### Problem:
Your output should be each line from the material below that has the word "moderate".

### Exercise inputs:

>>>>

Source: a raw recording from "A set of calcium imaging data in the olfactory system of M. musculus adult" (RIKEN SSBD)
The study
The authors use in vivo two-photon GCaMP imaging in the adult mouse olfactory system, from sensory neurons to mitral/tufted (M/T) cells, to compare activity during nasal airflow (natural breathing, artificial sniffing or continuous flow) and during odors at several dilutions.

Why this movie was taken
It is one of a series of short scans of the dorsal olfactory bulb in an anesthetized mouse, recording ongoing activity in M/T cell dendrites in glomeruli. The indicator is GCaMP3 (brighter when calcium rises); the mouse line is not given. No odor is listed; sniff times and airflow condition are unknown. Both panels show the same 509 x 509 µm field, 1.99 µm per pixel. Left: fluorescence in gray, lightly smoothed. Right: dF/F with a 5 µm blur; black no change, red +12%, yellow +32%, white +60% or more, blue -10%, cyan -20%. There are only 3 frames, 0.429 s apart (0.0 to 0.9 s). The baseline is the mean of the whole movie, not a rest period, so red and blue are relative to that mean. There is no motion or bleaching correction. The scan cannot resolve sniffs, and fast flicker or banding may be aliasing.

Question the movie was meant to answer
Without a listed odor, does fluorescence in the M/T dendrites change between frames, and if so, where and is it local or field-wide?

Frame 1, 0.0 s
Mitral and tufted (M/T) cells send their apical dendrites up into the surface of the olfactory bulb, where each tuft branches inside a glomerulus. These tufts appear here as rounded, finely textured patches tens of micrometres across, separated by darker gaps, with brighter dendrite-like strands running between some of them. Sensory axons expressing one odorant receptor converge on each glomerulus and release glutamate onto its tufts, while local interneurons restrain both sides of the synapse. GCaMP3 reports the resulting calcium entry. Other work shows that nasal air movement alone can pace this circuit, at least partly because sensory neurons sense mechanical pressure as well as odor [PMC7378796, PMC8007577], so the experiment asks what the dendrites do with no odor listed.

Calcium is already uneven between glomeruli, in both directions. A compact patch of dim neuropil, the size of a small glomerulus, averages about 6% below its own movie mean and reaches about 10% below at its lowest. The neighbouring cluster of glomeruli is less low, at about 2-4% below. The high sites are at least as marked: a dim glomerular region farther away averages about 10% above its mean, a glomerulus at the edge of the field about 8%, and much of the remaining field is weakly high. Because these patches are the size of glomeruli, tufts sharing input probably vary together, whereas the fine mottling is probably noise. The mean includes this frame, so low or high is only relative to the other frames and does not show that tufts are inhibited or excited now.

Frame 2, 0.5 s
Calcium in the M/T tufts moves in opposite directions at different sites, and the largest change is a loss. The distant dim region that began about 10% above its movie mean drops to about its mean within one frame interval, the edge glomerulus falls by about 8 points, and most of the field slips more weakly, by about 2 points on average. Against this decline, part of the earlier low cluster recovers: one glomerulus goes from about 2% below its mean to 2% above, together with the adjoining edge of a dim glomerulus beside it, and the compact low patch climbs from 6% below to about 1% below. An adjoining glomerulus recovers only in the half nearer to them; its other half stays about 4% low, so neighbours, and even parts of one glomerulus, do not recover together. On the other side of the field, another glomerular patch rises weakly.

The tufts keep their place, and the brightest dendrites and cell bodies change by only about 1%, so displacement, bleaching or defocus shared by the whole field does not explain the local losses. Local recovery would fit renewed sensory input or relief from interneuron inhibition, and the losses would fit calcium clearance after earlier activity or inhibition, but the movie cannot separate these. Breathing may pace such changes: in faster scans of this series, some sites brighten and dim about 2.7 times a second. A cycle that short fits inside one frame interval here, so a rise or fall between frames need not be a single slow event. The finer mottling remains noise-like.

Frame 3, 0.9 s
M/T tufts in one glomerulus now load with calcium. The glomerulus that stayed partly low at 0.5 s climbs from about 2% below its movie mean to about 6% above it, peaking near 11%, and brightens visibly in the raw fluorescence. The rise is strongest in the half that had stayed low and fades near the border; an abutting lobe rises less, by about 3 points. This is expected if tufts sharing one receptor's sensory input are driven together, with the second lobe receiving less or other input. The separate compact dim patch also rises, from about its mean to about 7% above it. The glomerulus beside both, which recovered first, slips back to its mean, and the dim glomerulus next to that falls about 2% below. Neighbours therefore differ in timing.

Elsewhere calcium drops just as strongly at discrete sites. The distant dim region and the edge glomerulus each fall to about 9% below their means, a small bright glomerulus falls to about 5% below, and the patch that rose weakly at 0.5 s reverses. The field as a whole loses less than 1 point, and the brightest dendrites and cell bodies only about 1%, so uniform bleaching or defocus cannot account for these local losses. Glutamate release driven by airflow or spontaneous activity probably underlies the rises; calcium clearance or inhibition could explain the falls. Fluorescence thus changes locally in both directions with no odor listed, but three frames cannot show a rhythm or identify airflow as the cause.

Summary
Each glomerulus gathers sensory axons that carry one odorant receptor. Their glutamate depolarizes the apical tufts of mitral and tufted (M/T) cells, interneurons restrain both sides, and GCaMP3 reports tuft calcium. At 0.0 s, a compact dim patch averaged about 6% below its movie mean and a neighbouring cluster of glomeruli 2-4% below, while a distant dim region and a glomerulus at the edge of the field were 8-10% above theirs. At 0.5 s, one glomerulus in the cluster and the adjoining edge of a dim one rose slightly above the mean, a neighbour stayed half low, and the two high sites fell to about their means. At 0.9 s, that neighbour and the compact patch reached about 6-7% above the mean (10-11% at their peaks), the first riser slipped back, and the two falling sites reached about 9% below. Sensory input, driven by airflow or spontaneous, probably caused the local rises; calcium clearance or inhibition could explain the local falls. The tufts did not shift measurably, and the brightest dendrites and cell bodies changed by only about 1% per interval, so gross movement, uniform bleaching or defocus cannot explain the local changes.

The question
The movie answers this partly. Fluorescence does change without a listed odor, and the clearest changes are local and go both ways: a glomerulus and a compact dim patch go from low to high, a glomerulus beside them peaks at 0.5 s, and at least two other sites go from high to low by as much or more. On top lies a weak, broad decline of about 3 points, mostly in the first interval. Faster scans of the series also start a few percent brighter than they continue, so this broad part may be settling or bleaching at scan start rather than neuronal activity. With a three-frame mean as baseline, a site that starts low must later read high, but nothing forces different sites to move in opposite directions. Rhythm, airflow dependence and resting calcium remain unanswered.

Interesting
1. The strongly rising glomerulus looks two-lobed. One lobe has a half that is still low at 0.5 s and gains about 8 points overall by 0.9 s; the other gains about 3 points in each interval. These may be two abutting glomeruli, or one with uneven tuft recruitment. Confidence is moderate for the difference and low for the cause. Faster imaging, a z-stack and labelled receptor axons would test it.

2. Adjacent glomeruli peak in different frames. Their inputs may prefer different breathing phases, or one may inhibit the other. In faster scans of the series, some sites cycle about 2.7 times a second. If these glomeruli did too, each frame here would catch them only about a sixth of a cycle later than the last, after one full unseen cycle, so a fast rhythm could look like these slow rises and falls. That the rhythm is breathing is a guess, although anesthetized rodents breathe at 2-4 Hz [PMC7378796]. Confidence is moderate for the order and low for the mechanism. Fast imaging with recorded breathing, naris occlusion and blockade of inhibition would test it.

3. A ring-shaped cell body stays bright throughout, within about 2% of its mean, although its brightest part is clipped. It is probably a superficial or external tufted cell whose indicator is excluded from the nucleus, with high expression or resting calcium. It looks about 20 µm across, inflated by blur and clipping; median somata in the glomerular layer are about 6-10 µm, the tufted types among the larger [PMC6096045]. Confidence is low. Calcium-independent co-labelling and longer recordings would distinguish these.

<<<<

### Solution to the problem:
1. The strongly rising glomerulus looks two-lobed. One lobe has a half that is still low at 0.5 s and gains about 8 points overall by 0.9 s; the other gains about 3 points in each interval. These may be two abutting glomeruli, or one with uneven tuft recruitment. Confidence is moderate for the difference and low for the cause. Faster imaging, a z-stack and labelled receptor axons would test it.
2. Adjacent glomeruli peak in different frames. Their inputs may prefer different breathing phases, or one may inhibit the other. In faster scans of the series, some sites cycle about 2.7 times a second. If these glomeruli did too, each frame here would catch them only about a sixth of a cycle later than the last, after one full unseen cycle, so a fast rhythm could look like these slow rises and falls. That the rhythm is breathing is a guess, although anesthetized rodents breathe at 2-4 Hz [PMC7378796]. Confidence is moderate for the order and low for the mechanism. Fast imaging with recorded breathing, naris occlusion and blockade of inhibition would test it.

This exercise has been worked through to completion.